Molex is staying a step ahead of the generative AI era with its new portfolio of backplanes, cable assemblies, board-to-board connectors, and near-ASIC connector-to-cable solutions rated for high speeds of up to 224 Gb/s.
Catering to technology giants and AI startups in need of high-speed chip-to-chip connectivity, the company has introduced Inception, its first genderless backplane system that can hit up to 224 Gb/s speeds based on PAM-4. Designed with a “cable-first” perspective, the cable assemblies have variable pitch densities and deliver optimal signal integrity with the ability to be plugged into a wide range of system architectures within and between server racks. It supports surface-mount technology (SMT) to address problems related to routing. This also enables easy placement since it removes complicated drilling and processing at the PCB interface.
Molex said Inception is designed to be placed as close as possible to the processor at the heart of a server or the networking chip in a switch, feeding the signals through cables to catapult them over the PCB, reducing signal degradation that can occur over long distances due to resistance present in the wiring of the PCB, electromagnetic interference (EMI), or other types of noise such as crosstalk and jitter. Molex said Inception unites a mechanically robust connector with cable tailored to fit into the tightest possible space. The length and gauge of the wires can be adjusted for optimal signal integrity.
High-density board-to-board connectors need to evolve for the AI era, too, Molex said. In many cases, a GPU or AI accelerator is soldered onto a server accelerator card that uses a mezzanine connector to communicate with the PCB housing the main CPU. Featuring a high density of connections, these high-speed connectors tether the GPU or other AI silicon directly to the PCB to address routing issues and enhance signal integrity.
Mirror Mezz Enhanced is Molex's new series of genderless mezzanine connectors that bridge the gaps between boards while slinging PAM-4 signals at speeds up to 224 Gb/s. Featuring a compact form factor, these high-density vertical-stacking connectors are studded with up to 270 differential pairs of pins, totaling more than 100 in every square inch. The BGA termination with short leads solves the problem of packing all these pins into a tiny package, which protrudes only 5 millimeters from the surface of the PCB, the company said.

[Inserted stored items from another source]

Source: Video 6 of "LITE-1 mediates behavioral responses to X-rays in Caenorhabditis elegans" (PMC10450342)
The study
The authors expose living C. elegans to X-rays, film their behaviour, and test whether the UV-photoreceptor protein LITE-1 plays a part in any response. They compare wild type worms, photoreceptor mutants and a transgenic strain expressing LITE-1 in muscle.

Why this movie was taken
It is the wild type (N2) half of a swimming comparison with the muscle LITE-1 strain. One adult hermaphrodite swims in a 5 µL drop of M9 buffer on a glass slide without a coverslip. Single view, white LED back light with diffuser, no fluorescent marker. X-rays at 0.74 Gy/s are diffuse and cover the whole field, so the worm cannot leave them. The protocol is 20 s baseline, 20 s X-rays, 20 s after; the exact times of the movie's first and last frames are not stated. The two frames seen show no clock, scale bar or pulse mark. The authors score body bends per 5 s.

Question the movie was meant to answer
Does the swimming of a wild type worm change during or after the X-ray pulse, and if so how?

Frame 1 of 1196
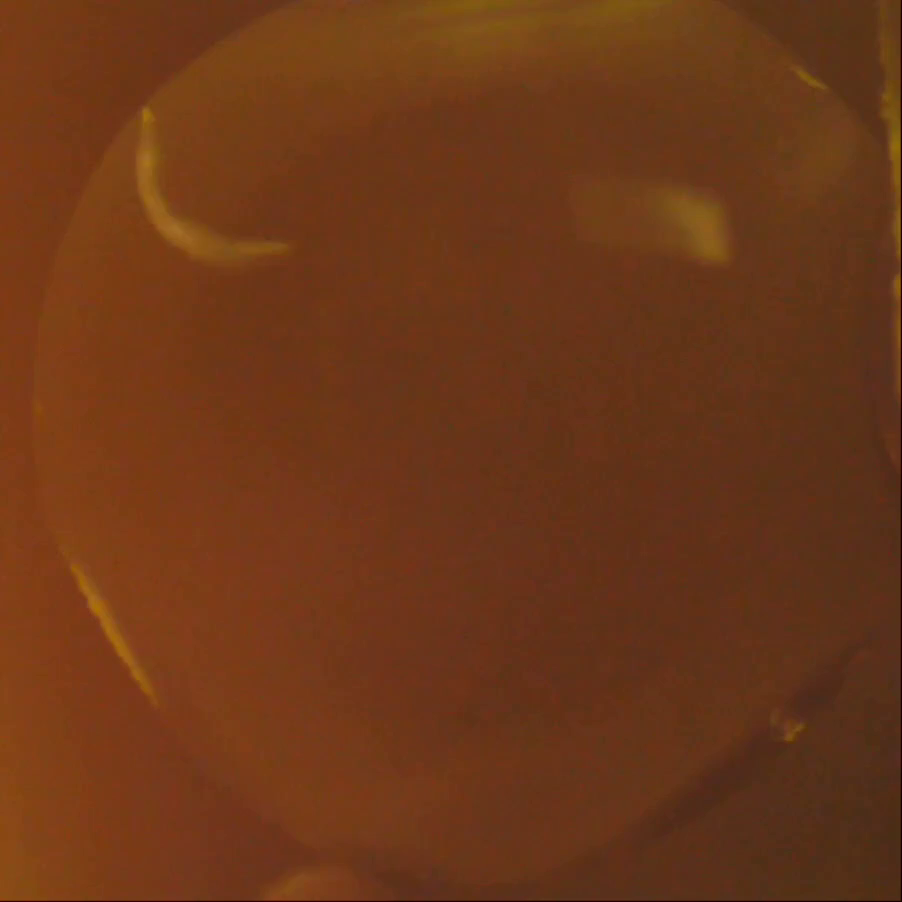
The animal is a single adult hermaphrodite bent into one smooth C near the edge of its drop, the posture expected of a swimming worm, in which nearly the whole body curves to one side before reversing. Work in other assays shows that dorsal and ventral body wall muscles contract in alternation: cholinergic motor neurons excite one side while GABAergic neurons relax the other, and stretch feedback helps carry each bend along the body. In liquid, this typically gives about one and a half to two full bend cycles per second.

The experiment asks whether X-rays alter that rhythm. In other work LITE-1 drives avoidance of UV and blue light through several neurons, with the interneuron AVG a main site and sensory cells such as ASK and ASJ also implicated (PMC12135013). Hydrogen peroxide has been reported both to signal through LITE-1 in tail neurons (PMC9521893) and to suppress the photoresponse (PMC7755287), so if X-rays act through products of water radiolysis, the direction of the effect is not obvious. The 20 s pulse delivers about 15 Gy, and because it fills the field, any response should appear as altered bending rather than escape from the beam.

The evenly curved, unkinked body argues against gross paralysis with a limp or rigid straight posture, but one frame cannot give bend rate or prove active swimming. The tapered ends are not distinct enough to tell head from tail. This is probably baseline, though no pulse mark confirms it.

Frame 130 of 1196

The pitch between the contacts and “paddles” inside the connector varies to improve impedance. The paddle-to-contact bend direction alternates between rows to minimize crosstalk, which can degrade signal integrity. Molex said Mirror Mezz Enhanced can handle varying height requirements and PCB space constraints. To prevent anything from interfering with the high-speed signals, these connectors must also be mechanically robust—to withstand temperature fluctuations and other types of stress, including vibrations and shocks.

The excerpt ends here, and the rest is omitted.